------ Provided information ------
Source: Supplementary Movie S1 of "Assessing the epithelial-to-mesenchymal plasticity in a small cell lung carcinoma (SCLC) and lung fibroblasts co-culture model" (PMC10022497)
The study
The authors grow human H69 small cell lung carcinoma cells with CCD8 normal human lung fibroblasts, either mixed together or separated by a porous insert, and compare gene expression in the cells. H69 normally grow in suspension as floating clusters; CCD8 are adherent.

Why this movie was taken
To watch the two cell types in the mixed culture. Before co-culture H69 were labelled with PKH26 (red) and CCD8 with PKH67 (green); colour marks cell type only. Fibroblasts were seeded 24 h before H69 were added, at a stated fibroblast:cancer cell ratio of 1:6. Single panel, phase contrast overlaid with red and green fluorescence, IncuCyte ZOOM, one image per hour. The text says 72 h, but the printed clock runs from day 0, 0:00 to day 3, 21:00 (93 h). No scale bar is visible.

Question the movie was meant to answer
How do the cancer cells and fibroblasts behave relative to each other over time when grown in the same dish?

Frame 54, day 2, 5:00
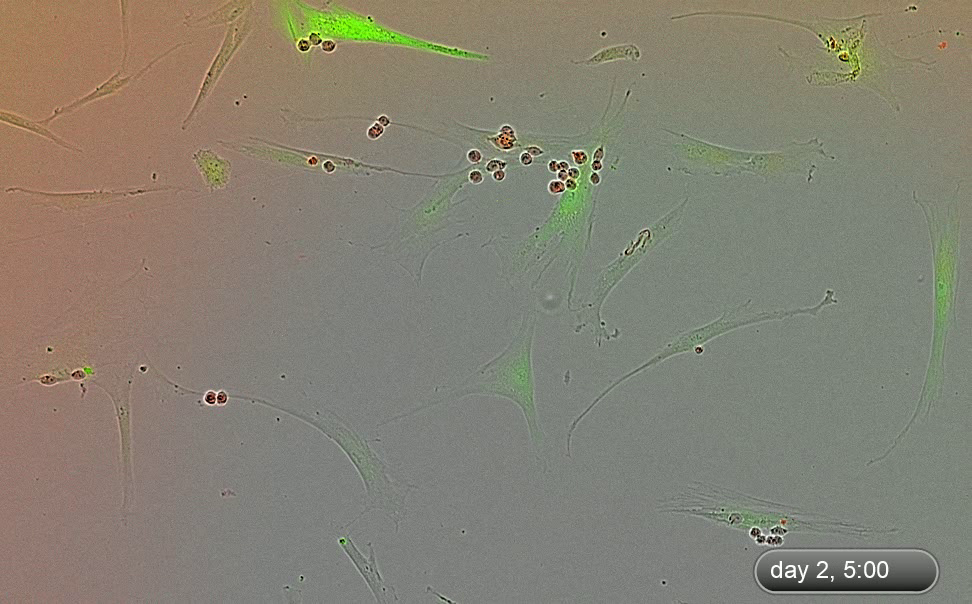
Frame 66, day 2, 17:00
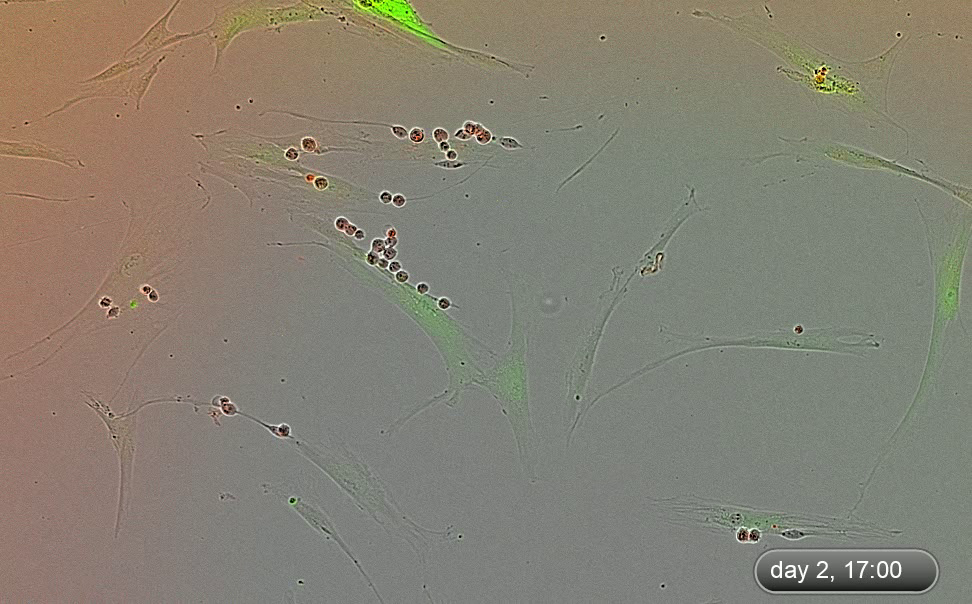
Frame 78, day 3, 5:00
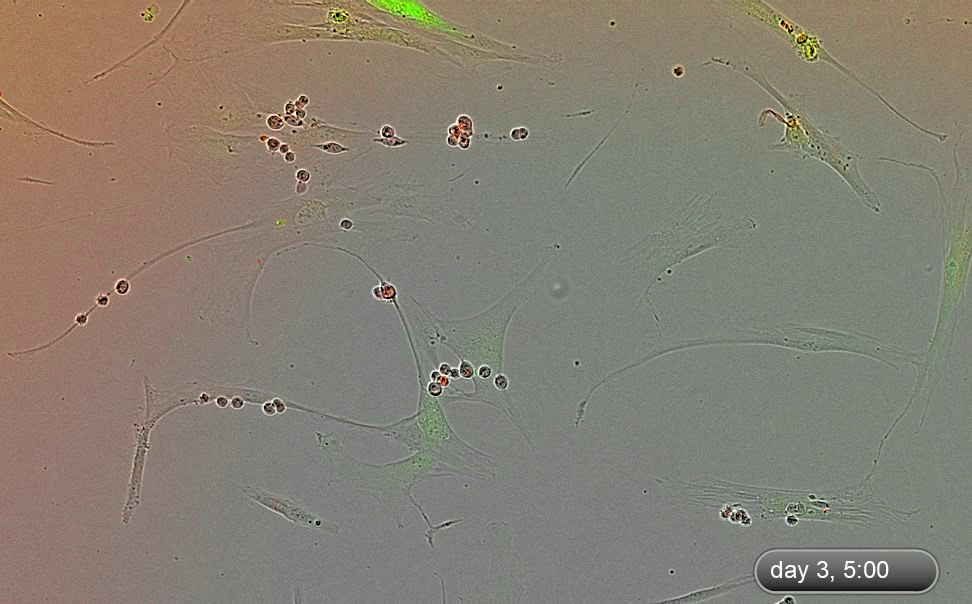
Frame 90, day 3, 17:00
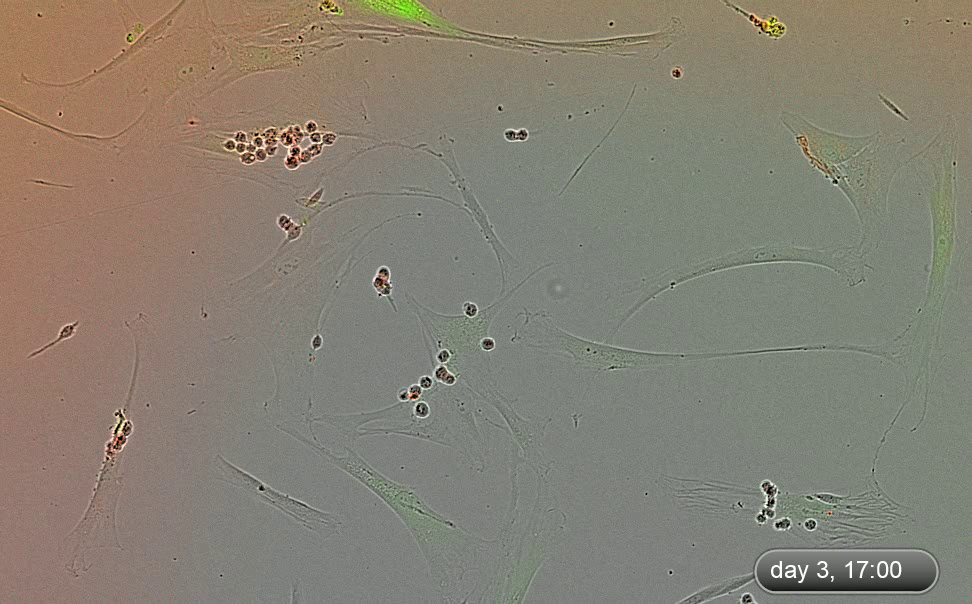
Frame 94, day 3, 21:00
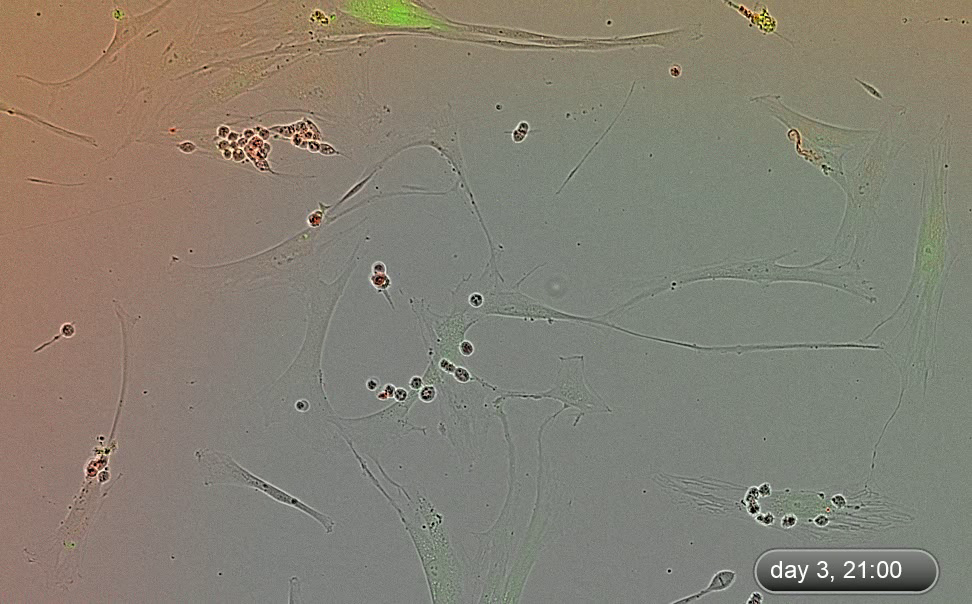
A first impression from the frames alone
Several H69 cells become spindle-shaped and aligned with thin fibroblast strands, some for hours, then many round up. Seen: normally round H69 cells become pointed at both ends and aligned with thin processes, with several at once around day 2, 10:00-18:00. Another spindle persists from about day 2, 23:00 to day 3, 5:00. Cells within the gathered mass are round again. H69 is known as a suspension line, so this may be passive stretching, curvature-guided adhesion to a fibre, or brief active spreading. It bears on the study's plasticity question, but shape alone does not show EMT.

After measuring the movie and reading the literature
Round lung cancer cells briefly stretch along fibroblasts
In five tracked cases, small cell lung cancer cells that are normally round became pointed spindles along fibroblasts for hours, and four of the five were seen to round up again; the source paper already describes this temporary stretching, and its cause cannot be settled from the movie.

The cause could not be tested decisively, and the paper already reports the event. The one mechanical test available came out undecided.

H69 small cell lung cancer cells normally float as round cells. In this co-culture they stick to fibroblasts, and some become pointed spindles. I followed five such cells hour by hour after correcting for stage jitter. They were chosen because they were elongated, so they say nothing about frequency. Four of the five (A, C, R, D) were seen to become round again, after about 5-9 h; the fifth, B, was lost in a crowd. D lies before the stated window. Cell C is clearest: 31 x 7 um at its longest, round by frame 80. A and C are single bodies with two tapered tips. The long axis lay within 20 degrees of the local strand in 24 of 29 cell-frames; five did not, one by 48 degrees. The one single H69 cell off the fibroblasts stayed round in 27 of 27 frames. In the second movie a spindle on a fibroblast body lasts from frame 40 to 53 and then rounds, and others lie on fibroblast edges; the thin-strand form is only weak there.

Why they elongate is open. If fibroblast pulling alone did it, a cell should lengthen as its neighbours on the strand move apart. Cell A does so at frames 57-58 but is longest at frame 61, when they have moved closer. Cell D does so at frames 41-44 but then shortens as the distance grows. Neither correlation differs from zero (n=6 and n=7 frames), and the marker cells can slide. Outlined area was larger in the elongated state in four of four cells, with few round frames; flattening may be active or imposed. I therefore give active spreading about 40% as a contributor and pure pulling about 35%. The first reader was right to leave these options open and to say shape does not show EMT.

The source text says some cells are "temporarily stretched as the fibroblasts migrate". Figure 1A is this movie, with insets of pointed cells, and Figure 1B draws one. Figures 2, 6 and 7 and the supplements show no other cell images. Miyazaki 2019 shows other cancer lines elongating along fibroblasts through integrin a5b1 and fibronectin, and stable spindle-shaped adherent H69 sublines are known.

What is left as new is small: durations and aspect ratios for five selected cells.

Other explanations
1) Only passive stretching by moving fibroblasts, the authors' reading: for, A in frames 57-58 and D in 41-44; against, A in 59-61, D in 45-46 and rounder neighbours nearby; none decisive; about 0.35. 2) Passive draping of a soft cell over a thin fibre: fits alignment; not separable at one frame per hour; about 0.15. 3) Stable EMT change or an adherent H69 variant: against, 4 of 5 rounded within hours; no marker was imaged; about 0.03. 4) Overlapped pairs, fibroblast fragments or jitter: excluded for A and C by close-ups; less firmly for B, R and D. The rest, about 0.4, is a contribution from active spreading.

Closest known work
PMC10022497 (opened): same movie and same phenomenon, named temporary stretching. PMC6342997, Miyazaki 2019 (opened): Panc-1, A549 and other lines elongate along fibroblasts by integrin a5b1-fibronectin, and MKN-45 and STKM-1, which hardly spread on plastic, spread on fibroblasts. Same: fibroblast-dependent elongation. Differs: no small cell line found by keyword search, and no repeated rounding in the passages read. PMC4069054 (opened): adherent, spindle-shaped, mesenchymal H69 sublines; differs in being a selected stable state. Left as new: only the hour-scale durations and the aspect ratios of five selected cells.

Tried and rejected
Flank-distance test for active spreading: my first version used a marker cell lying lower than the strand for cell A and made the distance look flat, then falling; redone with the H69 mass on the same strand it first rises, so the argument for active spreading is withdrawn as a main claim. Automatic aspect-ratio counting rejected: 307 filtered detections include many fibroblasts, debris and doublets. First free-doublet crop missed most of it (redone). First jitter script failed (redone). Marker centres for the flank test were read by eye. Searches gave no other report of hours-long H69 switching on fibroblasts; they cover only open PMC titles and abstracts. Laser cutting, myosin inhibition and adhesion staining cannot be run on a movie.

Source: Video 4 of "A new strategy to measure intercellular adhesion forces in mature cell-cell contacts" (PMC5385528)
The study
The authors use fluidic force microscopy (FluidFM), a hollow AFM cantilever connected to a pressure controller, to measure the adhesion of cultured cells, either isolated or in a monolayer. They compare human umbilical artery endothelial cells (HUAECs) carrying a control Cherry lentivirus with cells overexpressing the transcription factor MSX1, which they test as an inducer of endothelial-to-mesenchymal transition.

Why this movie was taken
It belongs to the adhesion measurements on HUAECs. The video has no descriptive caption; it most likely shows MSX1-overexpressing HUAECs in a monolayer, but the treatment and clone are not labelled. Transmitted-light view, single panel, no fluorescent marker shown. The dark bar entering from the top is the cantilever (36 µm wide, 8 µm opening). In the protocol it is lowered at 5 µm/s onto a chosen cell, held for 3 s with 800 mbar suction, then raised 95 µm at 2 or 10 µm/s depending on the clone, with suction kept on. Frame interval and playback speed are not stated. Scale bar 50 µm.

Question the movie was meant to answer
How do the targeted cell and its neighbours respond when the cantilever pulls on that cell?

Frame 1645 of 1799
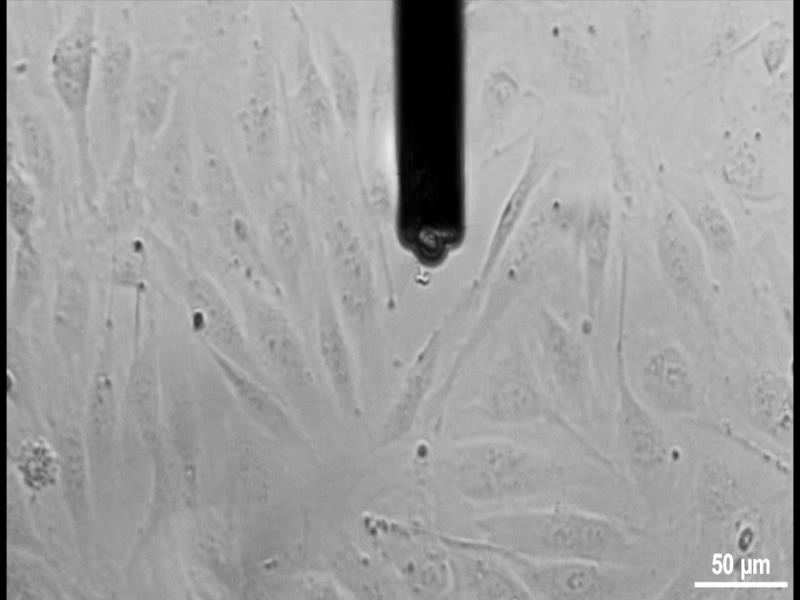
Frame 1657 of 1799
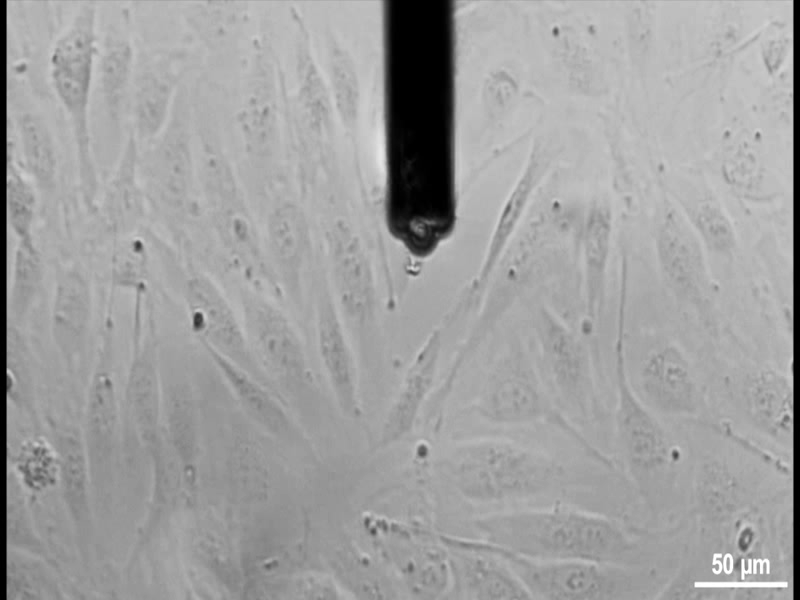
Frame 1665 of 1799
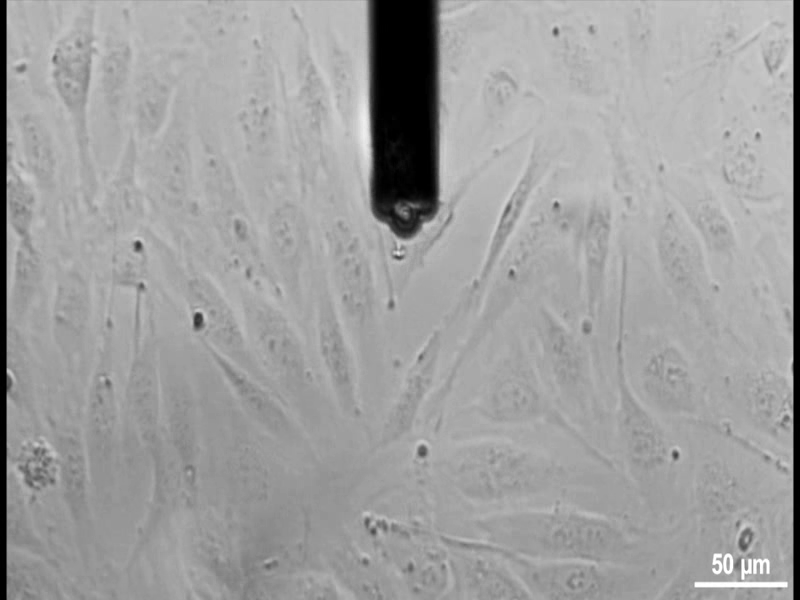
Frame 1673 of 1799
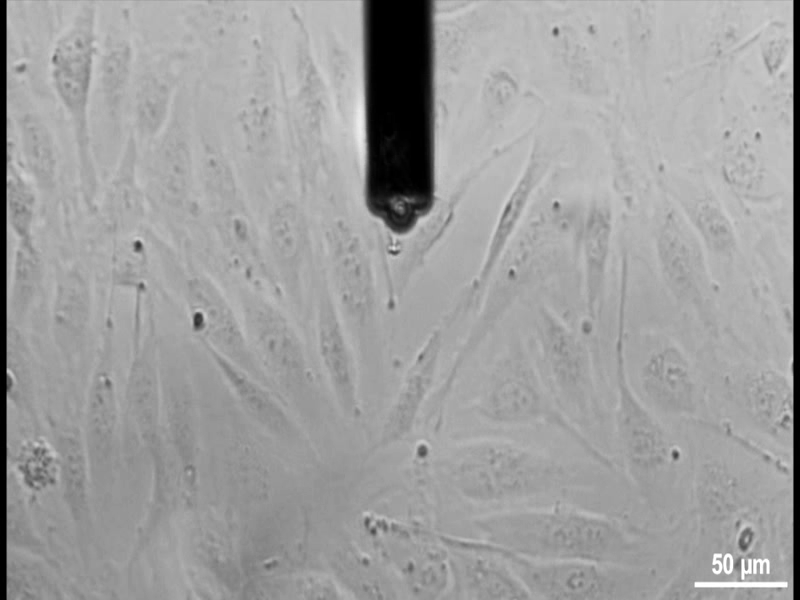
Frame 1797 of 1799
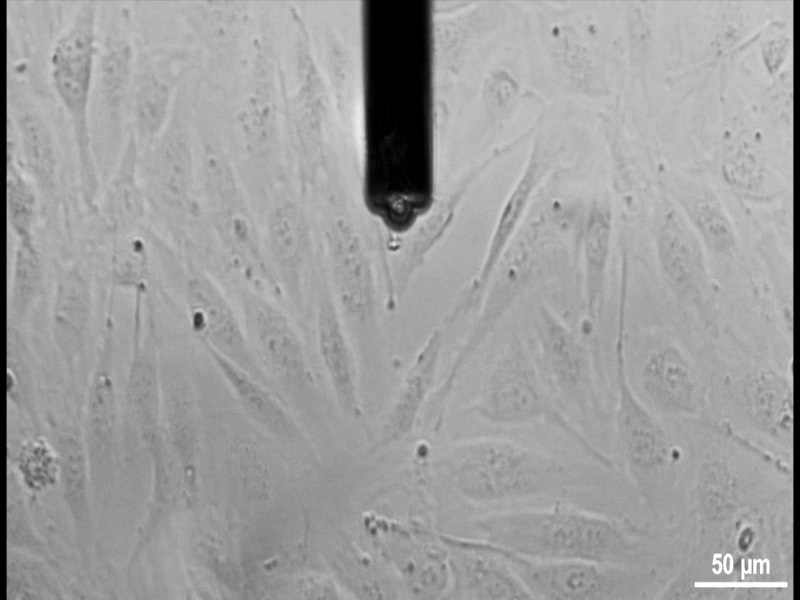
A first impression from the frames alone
The ragged sheet may be a torn part of the target, so removal may not have been whole-cell. Seen: the uncovered sheet has an irregular border with small points, a short dark streak parallel to its edge, and granules. Its position partly overlaps the granular region over which the probe was aligned before the pull. The notes assign it to a resident neighbour, but the soft pre-pull border makes target and neighbour hard to separate. Inference: either a neighbour's edge was frayed when overlap or junctions broke, or part of the target tore and stayed on the matrix. These differ for interpretation: tearing would make the measured force partly a membrane and cortex strength rather than adhesion.

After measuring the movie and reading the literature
The "torn" sheet is mostly the neighbour, still there
In this one pull, the body of the granular sheet seen beside the hole was already in place beforehand, about 20 µm from the grabbed part of the target, so it is very probably a neighbouring cell and not a torn piece, although its outermost few micrometres changed too much to be traced.

One cell in an MSX1-overexpressing endothelial layer is sucked onto a hollow cantilever and lifted off. When the probe backs away, a granular sheet with a dark-edged border appears beside the bare ground. The first reader asked whether it is a piece torn from the target, which would make the measured force partly a tearing force.

Two tests did not come out cleanly. The outermost 3 µm of the sheet cannot be matched to the earlier image (0.44 against 0.45 for the best wrong position). The neighbour's nucleus is hidden by the bar and glare. Membrane labels would need new experiments.

The sheet's body can be tested. Before the pull, two granular regions lie side by side, separated by bright border lines, about 20 µm apart. The aperture came down on the right-hand one. Afterwards that one has lost its pattern (0.34, wrong positions up to 0.41). The left-hand one, the sheet, is recovered within half a micrometre (0.92 against 0.67); undisturbed cells give 0.94-0.95. The probe parks where it started, so the same part is seen both times. The emptied ground is nearly featureless, its texture falling from 5.3 to 0.6. The body of the sheet is therefore very probably a resident neighbour.

The edge did change. It lies about 0.9 µm further in, the process above it about 2 µm. A dark line formed along it, a change of -35 grey levels that none of 602 control boxes reached. The right neighbour darkened as well; the lower cell stayed within the control range. Release and thickening of a freed margin is my inference. A thin strip of target membrane at the rim is not excluded. The border is not measurably rougher than before.

A particle doublet about 59 µm from the aperture was drawn to the tip. If it sat on the target, the tail came away too.

Over three endothelial movies the target's pattern is lost in 3 of 3, and 9 of 10 neighbours still register. The exception, in SV1, was displaced beyond matching. Edges darkened in 7 of 9 places and lightened in two. One movie per condition allows no comparison of treatments.

The paper asserts complete detachment and draws it; I found no remnant check in it. A later protocol uses probe movement and fluorescence for that purpose. The wider caution about membrane too thin to see remains, but this sheet is not evidence for tearing. The result is ordinary.

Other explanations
(1) The whole sheet is a torn part of the target: about 3%. For: one transmitted-light channel, no label, nucleus unseen. Against: granules in place, border lines already there, about 20 µm from the target body. A torn piece that stayed exactly in place, being an undisturbed lobe of the target, is the form that registration alone cannot exclude; the border lines and separate granular body argue against it.
(2) A rim of up to about 3 µm is target membrane left on the neighbour's edge, or neighbour membrane torn off: about 9%. For: the streak is new, lies near the old contact line, and the rim is untraceable. Against: the right neighbour shows the same change, and the border lies inward of its old place.
(3) Remnants too thin for transmitted light on the bare ground: cannot be tested here, and independent of the sheet.
(4) Focus or drift artefact: rejected for the granules (undisturbed cells 0.94-0.95 in the same frames). For the streak, 0 of 602 control boxes reach its change, though optics at a free edge may add contrast.

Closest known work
Nearest: PMC5385528 (opened, source): same movie and same whole-cell reading, asserted without before/after registration. Next: PMC12996985 (opened): FluidFM on labelled fibroblasts overlaid on an unlabelled monolayer; same concern, with probe movement to check completeness and fluorescence to confirm removal; differs in that the target lies on the layer, not in it. PMC6952389 (opened by word search only, a check, no match for remnant or rupture terms) and PMC6857480 (opened by word search, a check, peel-off versus lift-off under shear) do not address neighbours. PMC9095720 and PMC10103301: abstracts only. What is left as new: only the registration check on this one movie; no new biology.

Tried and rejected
Rim registration: failed, 0.44 vs null 0.45. Small 19-px templates: best of 361 shifts reaches 0.5-0.74 even in the emptied target, so not evidence; replaced by outlined templates. Right spindle cell: small template 0.69 at (-5, 9) px; outlined template 0.82 at (1, 1), null 0.71, a weaker match than elsewhere because its edge changed. Added border roughness: none. Slow relaxation of the sheet: none, frames 1669-1798. Composite for the neighbour's nucleus: blocked. Lower cell's edge: first box held the doublet (-89 to -49); doublet-free box -6 to -15, within the control range. Edges that got lighter, against the pattern: SV1 right (-85 to -69), SV3 left (-17 to -6). SV3 footprint texture contaminated by material at the tip (SD 4.0).
------
▶ About this exercise: Now transcribe the lines above exactly, starting at the line containing "How do the targeted" and ending at the line containing "Frame 1797 of 1799", both lines included, pictures excluded.

▶ Solution to this task:
How do the targeted cell and its neighbours respond when the cantilever pulls on that cell?

Frame 1645 of 1799
Frame 1657 of 1799
Frame 1665 of 1799
Frame 1673 of 1799
Frame 1797 of 1799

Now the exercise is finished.